Hayatta başınıza gelenlerden ibaret değil midir?
  1. 1.
    +2
    Okuduğunuza pişman olmayacağınız bir hikaye ve sonunda bir kördüğüm. Beyler ş an o düğümün içindeyim ve yardımınıza ihtiyacım var. Kahvaltıdan sonra bilgisayara geçip yazmaya başlıyorum.
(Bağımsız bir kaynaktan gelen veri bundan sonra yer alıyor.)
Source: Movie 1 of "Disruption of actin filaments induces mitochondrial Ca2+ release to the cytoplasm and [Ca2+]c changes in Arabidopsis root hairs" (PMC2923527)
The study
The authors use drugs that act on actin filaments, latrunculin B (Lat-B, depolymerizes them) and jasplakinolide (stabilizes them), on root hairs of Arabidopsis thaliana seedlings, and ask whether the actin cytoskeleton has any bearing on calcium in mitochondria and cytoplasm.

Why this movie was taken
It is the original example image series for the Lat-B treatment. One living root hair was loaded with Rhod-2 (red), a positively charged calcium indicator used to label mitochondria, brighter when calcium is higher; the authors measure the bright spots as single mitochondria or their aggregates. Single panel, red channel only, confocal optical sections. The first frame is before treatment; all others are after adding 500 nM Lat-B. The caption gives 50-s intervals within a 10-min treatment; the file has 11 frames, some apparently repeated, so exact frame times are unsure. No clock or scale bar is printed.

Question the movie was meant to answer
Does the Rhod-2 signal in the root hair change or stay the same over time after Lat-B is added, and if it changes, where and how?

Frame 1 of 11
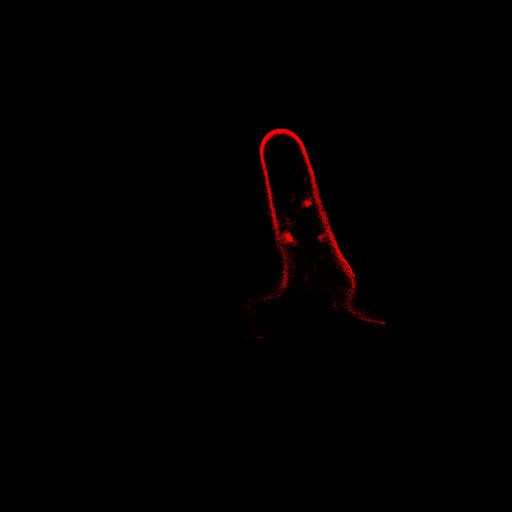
This is a single root hair, a tubular outgrowth of a root epidermal cell whose wide base is still in view. In growing hairs generally, secretory vesicles fuse at the dome, guided by fine actin and a tip-high cytosolic calcium gradient, while myosins haul mitochondria along actin cables in the shank. Mitochondria also take up calcium, so they can buffer the cytosol around them. Lat-B binds actin monomers and so makes filaments disassemble; the experiment asks whether losing them alters the calcium that Rhod-2 reports.

Before the drug, the hair holds only a few Rhod-2-bright bodies, three clear clumps in the shank close to the side walls with fainter specks around them. They span roughly a sixth to a third of the hair's width, which with their irregular outlines suits mitochondrial aggregates better than single organelles, and they probably sit in thin cortical cytoplasm around a vacuole, which would explain the dark core. The dome's interior is almost unlabelled, so any calcium gradient there is not registering in this dye. The cell's outline, especially around the apex, is as bright as the core of the strongest clump; this is probably cationic dye held by the negatively charged wall, perhaps with some cortical cytoplasm, so it cannot be read simply as calcium. Both reach the top of the recorded range, so the true starting level is underestimated. The resting state is therefore low internal signal with a few discrete bright sites. One frame cannot show whether the hair is growing or streaming.

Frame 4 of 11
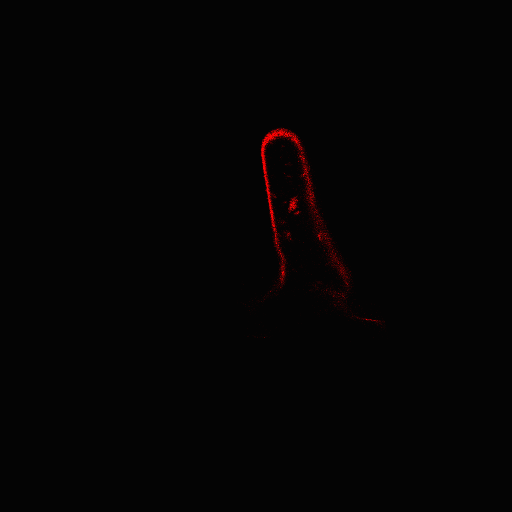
In the first minutes of Lat-B, the hair's mitochondria show no general Rhod-2 rise; one bright aggregate leaves its site and the basal pair fades in place. In the first frame after the drug all three clumps are still where they were. In the next, the upper flank clump is gone from beside the wall, and an elongated cluster with a small satellite shines nearer the midline, where it remains. It may be the same body displaced inward by about a fifth of the hair's width, but the gap between frames is too long to prove identity. One wall turns broad and dim in the same step, so the section has also moved to another depth. By frame 4 the basal clump is down to about a third of its starting peak brightness and its partner to about three-quarters, while the sharper wall has lost only a tenth; since neither clump has moved, focus may account for much of this, and it need not mean lost calcium.

In other Arabidopsis root hairs, far less Lat-B (10 nM) immobilised most mitochondria within 2 minutes while thick basal cables survived (PMC2694364), so an early shift followed by stillness would fit a last haul on surviving cables. The dome and upper shank gain a weak haze and specks in the first two frames after the drug, mostly faded by frame 4. This could be a brief cytosolic rise, but it is only one or two percent of the recorded range, and small changes in the detector's baseline could mimic it. The apex has not advanced.

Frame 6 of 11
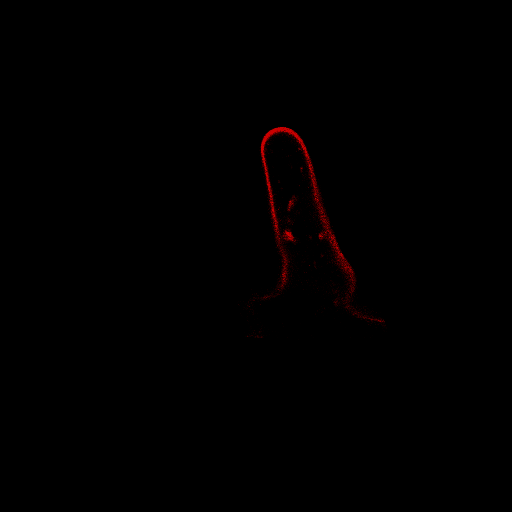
Several minutes into Lat-B, the remaining mitochondrial aggregates stay put while their apparent brightness changes with the depth of the section. The midline cluster still dominates in frame 5. In frame 6 the basal clump more than doubles in peak brightness at the same spot, its partner holds its place on the opposite flank, and the midline cluster narrows to a slim, dimmer streak without its satellite. The far wall has sharpened and the hair's profile has widened almost to its pre-drug width, so the section has come back close to the plane seen before the drug.

That makes a fairer comparison with the start. The basal clump and its partner are both at about 70-75% of their starting peaks, and the sharp wall has fallen just as far, so the return of the basal clump is recovered focus rather than a calcium rise, and dye loss or bleaching could explain the dimming so far. The upper flank clump, however, is absent from its old site even in this plane, so it has moved, or has lost its signal. Lost actin transport could explain the stillness of the others, though the basal pair kept the same sites from before the drug and large aggregates may move little anyway. The dome interior stays nearly unlabelled, with only faint specks below it, and the apex shows no clear advance.

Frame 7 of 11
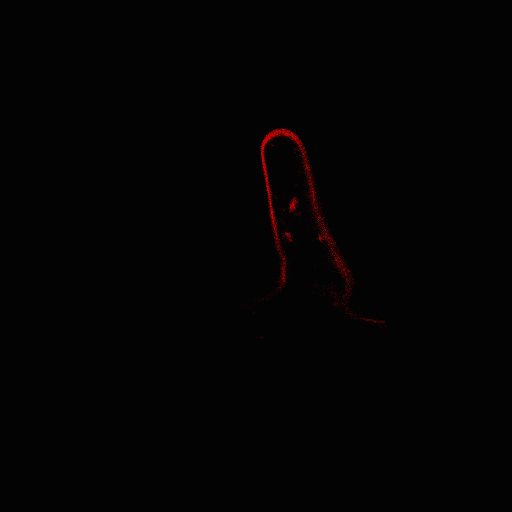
The mitochondrial aggregates are still holding their places, with no overall Rhod-2 rise several minutes into Lat-B. Their brightness has swapped: the midline cluster is broader and brighter, with a faint satellite beneath it again, while the basal clump has shrunk and dimmed and its partner on the opposite flank is little changed. This largely restores the earlier pattern of a strong midline cluster and a weak basal clump.

A reversal like this does not suggest progressive calcium loading. The far wall is again broad and diffuse and the hair's profile slightly narrower, so the section has probably moved off the widest plane, and aggregates lying at different depths would then brighten and fade in turn. Opposite local calcium changes remain possible but are not needed to explain it.

The fixed positions fit lost actin-based hauling, though anchoring or crowding in thin cytoplasm could also hold large aggregates. The dome interior stays nearly unlabelled and the apex shows no advance.

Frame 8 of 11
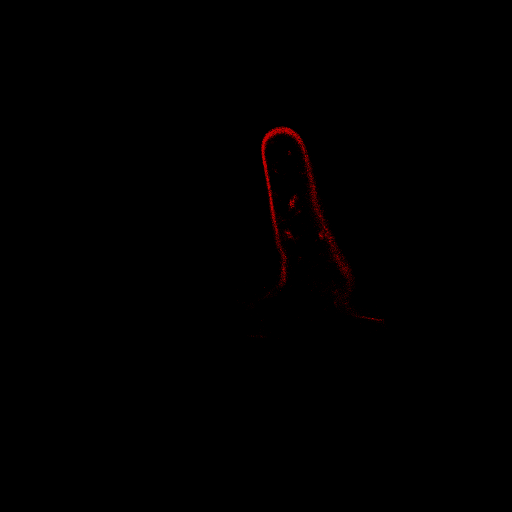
The mitochondrial aggregates remain at their sites with no broad Rhod-2 rise; what change there is, is a loss in one of them. The midline cluster has thinned into a dimmer, ragged streak with about two-thirds of its previous total signal, and its satellite is now a faint fleck, while the basal clump is only slightly dimmer and its partner unchanged. The far wall is still broad and diffuse and the sharp wall has kept its brightness, so this step comes without an obvious change in focus or general bleaching. Against frame 5, cut at a similar depth, the cluster has lost about half its total signal while the sharp wall lost about a tenth. This could mean a local fall in mitochondrial calcium, but slight drift or rotation of the cluster, or dye leaving those mitochondria, would look the same, and the basal pair shows no comparable fall over that time.

A small faint body now shows just behind the dome, where the interior was almost empty. It may be a mitochondrion that drifted into the section or became brighter, but one weak spot does not establish either. The tip and the aggregates have shifted together by a similar small amount, which points to movement of the whole hair rather than tip growth.

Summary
A growing root hair typically uses actin cables to move mitochondria and fine actin to guide vesicles to its tip. Mitochondria can take up and release calcium, so disturbing actin might alter both their positions and their calcium. Before Lat-B, this hair held three clear Rhod-2 aggregates in the shank and an almost unlabelled dome. All three were still in place in the first frame after the drug. By frame 3 the upper flank aggregate had left its site and a midline cluster was bright; by frame 4 (nominally 2-3 min) the basal clump was faint. At frame 6 (about 4-5 min), with focus back near the starting plane, the basal clump was bright again while the midline cluster had dimmed; at frame 7 the pattern reversed. At frame 8 (about 6 min) the midline cluster weakened without a clear focus change. Frames 9 and 10 look much like frame 8, and at frame 11 the midline cluster is almost gone and the basal pair are at their dimmest. The basal pair kept their sites from before the drug to the end, the midline cluster from frame 3. The apex never advanced. Focus shifts explain much of the flicker. All 11 frames are separate scans, none repeated, but exact times are uncertain.

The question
The Rhod-2 signal falls after Lat-B, mainly in the shank aggregates, with no sustained rise anywhere. Frames 1, 6 and 11 compare best, because the hair is cut at nearly its full width. At frame 6 the basal pair had fallen to about 70-75% of their starting peak brightness, exactly as the wall had. By frame 11 the basal clump was near a third and its partner near a half, while the wall kept about 60%. The aggregates therefore end up losing more than the wall does, which is compatible with a modest fall in mitochondrial calcium. It does not prove one: small depth differences, faster bleaching or loss of dye from mitochondria could do the same, frame 1 is partly saturated, and this is one hair without an untreated control. The dome shows only a weak, brief haze just after the drug, at the edge of detection, so the movie cannot say where any released calcium went.

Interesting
1. The upper flank aggregate is absent at frames 6 and 11, when the plane resembles frame 1. It may have moved to the midline before actin transport failed, or lost calcium in place; moderate to high confidence that the change is real, low on its cause. Image a mitochondrial GFP with Rhod-2 in rapid z-stacks, with a solvent control.

2. The aggregates then stay at nearly fixed sites, and the tip does not lengthen. In other Arabidopsis hairs 10 nM Lat-B stopped most mitochondria within 2 minutes (PMC2694364), and hairs elongating at their peak rate of 1.3-1.7 µm/min (PMC7504304) would have lengthened by more than 10 µm over this movie. But the basal pair had not moved by the first frame after the drug either, so anchoring, crowding or an already mature hair could explain it; high confidence in the stillness, low in the cause. Track mitochondria and tip before and after Lat-B with an actin marker, then wash out the drug.

3. The cell outline starts as bright as the strongest aggregate and fades steadily to about 60%, with no matching lasting rise inside. It probably reflects wall-bound dye that is bleaching or washing away, which makes it a rough yardstick for the aggregates; moderate confidence. Plasmolyse the hair to separate wall from membrane, and compare with a genetically encoded mitochondrial calcium sensor, which should not label the wall.

Görüşmek üzere takipte kalın
    ···
  1. 2.
    +1
    sadece akıl verecekler gelsin anlatıyorum
    ···
  2. 3.
    0
    Rez panpa
    ···
  3. 4.
    0
    akıl vermiycem kalabalık yapmaya geldim başlık tutarsa giberticem uzun şeylerle
    ···
  4. 5.
    0
    tutmaz ama reserved.
    ···
  5. 6.
    0
    Akıl almaya sözlüğe gelmiş sanki aristoteles tarikatiyiz amina koyayim. gibtir git.
    ···
  6. 7.
    0
    sıkıntıdayım çok alçak hissediyorum ama geçmişimiz geliyor aklıma yapacaklarımdan gurur duyuyorum

    beyler başımda bir kızgın bal arısı..
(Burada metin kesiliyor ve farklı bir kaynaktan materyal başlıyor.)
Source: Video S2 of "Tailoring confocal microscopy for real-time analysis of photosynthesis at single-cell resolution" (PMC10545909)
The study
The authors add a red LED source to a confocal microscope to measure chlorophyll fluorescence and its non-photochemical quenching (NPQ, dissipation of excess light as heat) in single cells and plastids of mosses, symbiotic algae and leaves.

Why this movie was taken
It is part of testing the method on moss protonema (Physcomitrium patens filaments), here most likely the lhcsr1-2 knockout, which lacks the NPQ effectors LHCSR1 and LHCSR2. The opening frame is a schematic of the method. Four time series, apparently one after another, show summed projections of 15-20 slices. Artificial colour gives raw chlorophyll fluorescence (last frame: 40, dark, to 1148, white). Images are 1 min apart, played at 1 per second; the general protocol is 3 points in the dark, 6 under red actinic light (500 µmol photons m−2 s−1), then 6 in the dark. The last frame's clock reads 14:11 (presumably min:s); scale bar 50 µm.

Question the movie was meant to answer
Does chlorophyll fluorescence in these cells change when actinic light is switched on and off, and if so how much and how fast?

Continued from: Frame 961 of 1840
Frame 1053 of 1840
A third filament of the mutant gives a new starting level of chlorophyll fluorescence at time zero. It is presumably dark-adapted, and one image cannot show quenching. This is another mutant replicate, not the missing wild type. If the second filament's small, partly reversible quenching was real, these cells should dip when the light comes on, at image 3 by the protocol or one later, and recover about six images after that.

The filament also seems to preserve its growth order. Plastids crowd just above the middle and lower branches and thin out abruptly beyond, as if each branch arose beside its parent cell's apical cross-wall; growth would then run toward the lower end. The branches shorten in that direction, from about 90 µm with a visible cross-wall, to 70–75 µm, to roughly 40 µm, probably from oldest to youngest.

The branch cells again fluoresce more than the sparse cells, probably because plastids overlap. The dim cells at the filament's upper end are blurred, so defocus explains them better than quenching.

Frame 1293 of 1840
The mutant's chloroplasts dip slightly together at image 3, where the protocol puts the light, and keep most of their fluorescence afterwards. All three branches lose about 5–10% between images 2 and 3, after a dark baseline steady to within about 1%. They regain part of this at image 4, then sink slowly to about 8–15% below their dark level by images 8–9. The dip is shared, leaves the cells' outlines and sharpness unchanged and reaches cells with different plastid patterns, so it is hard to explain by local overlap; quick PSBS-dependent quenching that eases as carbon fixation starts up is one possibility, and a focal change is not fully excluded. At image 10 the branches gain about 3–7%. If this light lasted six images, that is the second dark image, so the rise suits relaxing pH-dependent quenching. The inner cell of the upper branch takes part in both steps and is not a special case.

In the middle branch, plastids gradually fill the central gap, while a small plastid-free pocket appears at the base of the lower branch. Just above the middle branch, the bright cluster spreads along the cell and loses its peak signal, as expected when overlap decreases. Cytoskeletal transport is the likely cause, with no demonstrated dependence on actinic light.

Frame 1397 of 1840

    dostlar, kovuyorum ya sokuyor acısı gitmiyor uzun bir süre
    yada bir süre duruluyor sonra tekrar başıma vızıldıyor

    en başına dönüyorum lise sıralarına..

    onu ilk bir şiir oturumunda fark etmiştim. okuduğu bir vatan şiiriydi,

    o nasıl okumak canına kurban olduğum savaşta tüfek mi tutuyorsun, düşmana mermi sıkıyor sözleriyle sanki çok etkilenmiş onunla tanışmak istemiştim
    ···
  7. 8.
    0
    yemekhanemiz okulun en üst katındaydı. yemek aldığımız yerin bir başında birde sonunda uzunca kuyruklar olurdu.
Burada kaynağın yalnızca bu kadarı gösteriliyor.